- **What you are asked to do**
Would you transcribe the records below exactly, omitting every picture?

- **Records from a collection**
Start of Block
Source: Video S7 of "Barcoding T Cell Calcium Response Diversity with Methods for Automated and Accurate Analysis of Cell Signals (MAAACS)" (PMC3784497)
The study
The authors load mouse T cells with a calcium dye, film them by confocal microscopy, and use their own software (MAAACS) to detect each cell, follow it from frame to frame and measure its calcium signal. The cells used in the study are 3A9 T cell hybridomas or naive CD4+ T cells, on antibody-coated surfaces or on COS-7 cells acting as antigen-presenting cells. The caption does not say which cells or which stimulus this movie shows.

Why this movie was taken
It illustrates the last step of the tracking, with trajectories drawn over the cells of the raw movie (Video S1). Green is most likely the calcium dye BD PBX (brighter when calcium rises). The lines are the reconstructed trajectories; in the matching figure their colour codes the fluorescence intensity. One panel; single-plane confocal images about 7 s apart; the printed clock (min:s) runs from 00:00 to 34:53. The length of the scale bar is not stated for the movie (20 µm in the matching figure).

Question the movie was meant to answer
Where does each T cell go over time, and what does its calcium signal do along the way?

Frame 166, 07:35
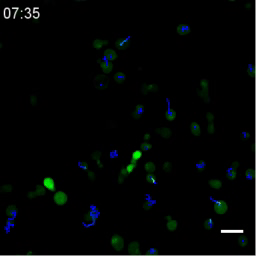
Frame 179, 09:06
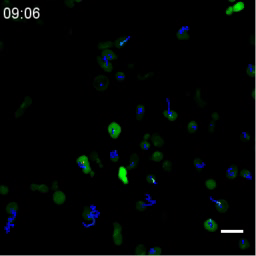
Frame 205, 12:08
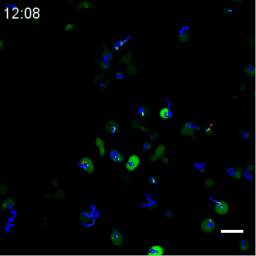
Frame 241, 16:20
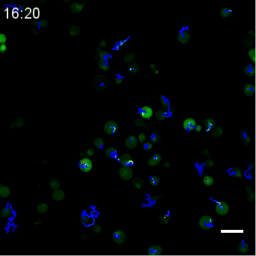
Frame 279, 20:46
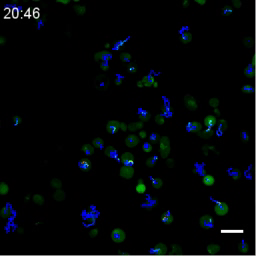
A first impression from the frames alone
Bright doublets light up together, unlike other touching cells. Frames: at four well-separated places two touching or adjacent bodies are strongly bright together. The upper-left pair rose within one frame according to the notes. Touching residents in the central cluster usually do not rise together. This suggests two kinds of contact. Inference: the doublets may be sister cells still joined by a cytoplasmic bridge, which is plausible in a proliferating hybridoma. They could also be single bilobed cells, or pairs that met the same presenting cell at once. Unequal fading (upper left, right of centre) argues against a fully shared cytoplasm, unless one body left focus.

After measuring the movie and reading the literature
Many bright T-cell pairs look like one cell
Most closely paired spots that flash with calcium together in this movie (22 of 32 events) were already one continuous body before the flash, so they are probably one stretched T cell, but only one of the four pairs first noticed clearly passes that test.

What cannot be tested comes first. The movie has one calcium dye and one optical plane every 7 s, so it cannot show whether two bright bodies share a membrane or a nucleus. The continuity test that I could run is clearly passed by only one of the four doublets named.

The cells are 3A9 T hybridomas landing and crawling on COS-7 presenting cells (Video S1 title card). The first reader saw four doublets light together and proposed joined sister cells.

The observation holds in 4 of 4: both bodies rise in the same frame. The contrast with resident neighbours also holds. Bodies 8-16 pixels apart and tracked together for at least 100 frames rose together in 1 of 62 onsets, no more than distant bodies (about 5%); those together for under 45 frames did so in 33 of 127, and changing the threshold kept the pattern.

What are the synchronous pairs? I measured the brightness dip between the two bodies before each onset. Of 32 separate synchronous events, 22 were one continuous body, 4 partly joined and 6 separated. Separated close pairs rose together in 13 of 166 cases, close to background. So most synchronous pairs in this movie are probably one stretched cell, often split by my own detector, and some separated ones may be coincidence. Continuity is not a perfect sign: 8 of 25 continuous pairs at 8-16 pixels did not rise together.

The named doublets differ. Upper left is one pear-shaped body, becomes an hourglass, flashes, and ends as one body of resident size; its small lobe has about a third of a cell's area. This is the best single-cell case. Upper right was two separate spots, joined during the flash; one lobe then emptied while the other rounded up. Left edge is cut by the frame and only partly joined. Right of centre is two bodies with a gap and no clear merger. For the last two, joined sisters, shared activation or coincidence remain open.

The paper does not report synchronous pairs. It treats peanut shapes as two crossing cells, says that hybridoma shape changes break tracks, and cites rounding after calcium rise. Video S5 marks each named doublet with two spots in some frames. If a doublet is one cell it is briefly counted twice; whether that reached the published statistics is unknown.

T-cell arrest and rounding with calcium are established. What remains is a tracking caution from one field, without an independent repeat. A membrane or nuclear dye with a short z-stack would decide it.

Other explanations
(a) Sister cells joined by a cytoplasmic bridge: about 12% for the named doublets, higher for left edge and right of centre. For: same-frame onset; two similar bodies at the left edge rise and fall together f239-246. Against: pairs short-lived, unequal lobes in upper left, no division seen producing them; not tested with a bridge marker. (b) Two T cells activated together by one presenting cell or by contact: about 10%. Against: touching pairs kept >=100 frames are synchronous in 1/62 onsets. But that control is residents, mostly settled, so newly arrived neighbours are not excluded. (c) Chance: separated close pairs are synchronous in 13/166, against about 5% for distant pairs, so some of the 6 separated events, possibly including upper right or right of centre, may be coincidence; about 10-15% each. (d) Optical bleed into a neighbour: possible for pairs under 8 px (15/15 synchronous), unlikely for separated lobes. (e) Detector splitting one body: accounts for many of the 22 continuous events; it is the measuring side of the favoured explanation and does not make the calcium rise unreal.

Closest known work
Nearest opened: PMC3784497 itself. Same: peanut shapes in this movie, detected as two targets, shape change breaking tracks. Left as new: only a count, that 22 of 32 synchronous close pairs were continuous before the flash while separated pairs were near background; that is a tracking caution, not new biology. PMC5747518 (opened, passages): pauses of crawling T cells coincide with calcium signals; cites Negulescu 1996 for rounding and lists Donnadieu 1994 on shape and calcium (neither opened). PMC2928276 (abstract only): TCR activation stops migration and cells lose the uropod. PMC11809811 (abstract only): T-cell shape change causes identity errors in tracking. Searches for synchronous calcium in contacting T cells or bridged lymphocyte sisters found no match; two searches do not establish absence.

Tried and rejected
Calcium onset driving rounding: 43 elongated bodies at onset went from median aspect 1.99 to 1.35 in 16 frames, controls 2.07 to 1.73; fraction under 1.4 was 0.59 vs 0.35 (p=0.007 uncorrected), but no difference at 2-12 frames (p 0.18-0.90); not claimed. Only 52 of 206 onsets with a measurable body were elongated, so most flashing cells are not bilobed. Continuity as a full explanation: rejected, 10 of 32 synchronous events were partial or separated and 8 of 25 continuous pairs at 8-16 px were not synchronous. Among 6 continuous pair-onsets with >=100 shared frames none was synchronous, so continuity alone also occurs between true neighbours. Short contact alone is not enough either: 94/127 short pairs were not synchronous. S5 shows one spot, not two, in several doublet frames. Sub-frame lag is too coarse to separate one cytoplasm from a bridge. Fixed-threshold left-edge sums follow brightness, not volume.
End of Block
- **Result for this task**
Source: Video S7 of "Barcoding T Cell Calcium Response Diversity with Methods for Automated and Accurate Analysis of Cell Signals (MAAACS)" (PMC3784497)
The study
The authors load mouse T cells with a calcium dye, film them by confocal microscopy, and use their own software (MAAACS) to detect each cell, follow it from frame to frame and measure its calcium signal. The cells used in the study are 3A9 T cell hybridomas or naive CD4+ T cells, on antibody-coated surfaces or on COS-7 cells acting as antigen-presenting cells. The caption does not say which cells or which stimulus this movie shows.

Why this movie was taken
It illustrates the last step of the tracking, with trajectories drawn over the cells of the raw movie (Video S1). Green is most likely the calcium dye BD PBX (brighter when calcium rises). The lines are the reconstructed trajectories; in the matching figure their colour codes the fluorescence intensity. One panel; single-plane confocal images about 7 s apart; the printed clock (min:s) runs from 00:00 to 34:53. The length of the scale bar is not stated for the movie (20 µm in the matching figure).

Question the movie was meant to answer
Where does each T cell go over time, and what does its calcium signal do along the way?

Frame 166, 07:35
Frame 179, 09:06
Frame 205, 12:08
Frame 241, 16:20
Frame 279, 20:46
A first impression from the frames alone
Bright doublets light up together, unlike other touching cells. Frames: at four well-separated places two touching or adjacent bodies are strongly bright together. The upper-left pair rose within one frame according to the notes. Touching residents in the central cluster usually do not rise together. This suggests two kinds of contact. Inference: the doublets may be sister cells still joined by a cytoplasmic bridge, which is plausible in a proliferating hybridoma. They could also be single bilobed cells, or pairs that met the same presenting cell at once. Unequal fading (upper left, right of centre) argues against a fully shared cytoplasm, unless one body left focus.

After measuring the movie and reading the literature
Many bright T-cell pairs look like one cell
Most closely paired spots that flash with calcium together in this movie (22 of 32 events) were already one continuous body before the flash, so they are probably one stretched T cell, but only one of the four pairs first noticed clearly passes that test.

What cannot be tested comes first. The movie has one calcium dye and one optical plane every 7 s, so it cannot show whether two bright bodies share a membrane or a nucleus. The continuity test that I could run is clearly passed by only one of the four doublets named.

The cells are 3A9 T hybridomas landing and crawling on COS-7 presenting cells (Video S1 title card). The first reader saw four doublets light together and proposed joined sister cells.

The observation holds in 4 of 4: both bodies rise in the same frame. The contrast with resident neighbours also holds. Bodies 8-16 pixels apart and tracked together for at least 100 frames rose together in 1 of 62 onsets, no more than distant bodies (about 5%); those together for under 45 frames did so in 33 of 127, and changing the threshold kept the pattern.

What are the synchronous pairs? I measured the brightness dip between the two bodies before each onset. Of 32 separate synchronous events, 22 were one continuous body, 4 partly joined and 6 separated. Separated close pairs rose together in 13 of 166 cases, close to background. So most synchronous pairs in this movie are probably one stretched cell, often split by my own detector, and some separated ones may be coincidence. Continuity is not a perfect sign: 8 of 25 continuous pairs at 8-16 pixels did not rise together.

The named doublets differ. Upper left is one pear-shaped body, becomes an hourglass, flashes, and ends as one body of resident size; its small lobe has about a third of a cell's area. This is the best single-cell case. Upper right was two separate spots, joined during the flash; one lobe then emptied while the other rounded up. Left edge is cut by the frame and only partly joined. Right of centre is two bodies with a gap and no clear merger. For the last two, joined sisters, shared activation or coincidence remain open.

The paper does not report synchronous pairs. It treats peanut shapes as two crossing cells, says that hybridoma shape changes break tracks, and cites rounding after calcium rise. Video S5 marks each named doublet with two spots in some frames. If a doublet is one cell it is briefly counted twice; whether that reached the published statistics is unknown.

T-cell arrest and rounding with calcium are established. What remains is a tracking caution from one field, without an independent repeat. A membrane or nuclear dye with a short z-stack would decide it.

Other explanations
(a) Sister cells joined by a cytoplasmic bridge: about 12% for the named doublets, higher for left edge and right of centre. For: same-frame onset; two similar bodies at the left edge rise and fall together f239-246. Against: pairs short-lived, unequal lobes in upper left, no division seen producing them; not tested with a bridge marker. (b) Two T cells activated together by one presenting cell or by contact: about 10%. Against: touching pairs kept >=100 frames are synchronous in 1/62 onsets. But that control is residents, mostly settled, so newly arrived neighbours are not excluded. (c) Chance: separated close pairs are synchronous in 13/166, against about 5% for distant pairs, so some of the 6 separated events, possibly including upper right or right of centre, may be coincidence; about 10-15% each. (d) Optical bleed into a neighbour: possible for pairs under 8 px (15/15 synchronous), unlikely for separated lobes. (e) Detector splitting one body: accounts for many of the 22 continuous events; it is the measuring side of the favoured explanation and does not make the calcium rise unreal.

Closest known work
Nearest opened: PMC3784497 itself. Same: peanut shapes in this movie, detected as two targets, shape change breaking tracks. Left as new: only a count, that 22 of 32 synchronous close pairs were continuous before the flash while separated pairs were near background; that is a tracking caution, not new biology. PMC5747518 (opened, passages): pauses of crawling T cells coincide with calcium signals; cites Negulescu 1996 for rounding and lists Donnadieu 1994 on shape and calcium (neither opened). PMC2928276 (abstract only): TCR activation stops migration and cells lose the uropod. PMC11809811 (abstract only): T-cell shape change causes identity errors in tracking. Searches for synchronous calcium in contacting T cells or bridged lymphocyte sisters found no match; two searches do not establish absence.

Tried and rejected
Calcium onset driving rounding: 43 elongated bodies at onset went from median aspect 1.99 to 1.35 in 16 frames, controls 2.07 to 1.73; fraction under 1.4 was 0.59 vs 0.35 (p=0.007 uncorrected), but no difference at 2-12 frames (p 0.18-0.90); not claimed. Only 52 of 206 onsets with a measurable body were elongated, so most flashing cells are not bilobed. Continuity as a full explanation: rejected, 10 of 32 synchronous events were partial or separated and 8 of 25 continuous pairs at 8-16 px were not synchronous. Among 6 continuous pair-onsets with >=100 shared frames none was synchronous, so continuity alone also occurs between true neighbours. Short contact alone is not enough either: 94/127 short pairs were not synchronous. S5 shows one spot, not two, in several doublet frames. Sub-frame lag is too coarse to separate one cytoplasm from a bridge. Fixed-threshold left-edge sums follow brightness, not volume.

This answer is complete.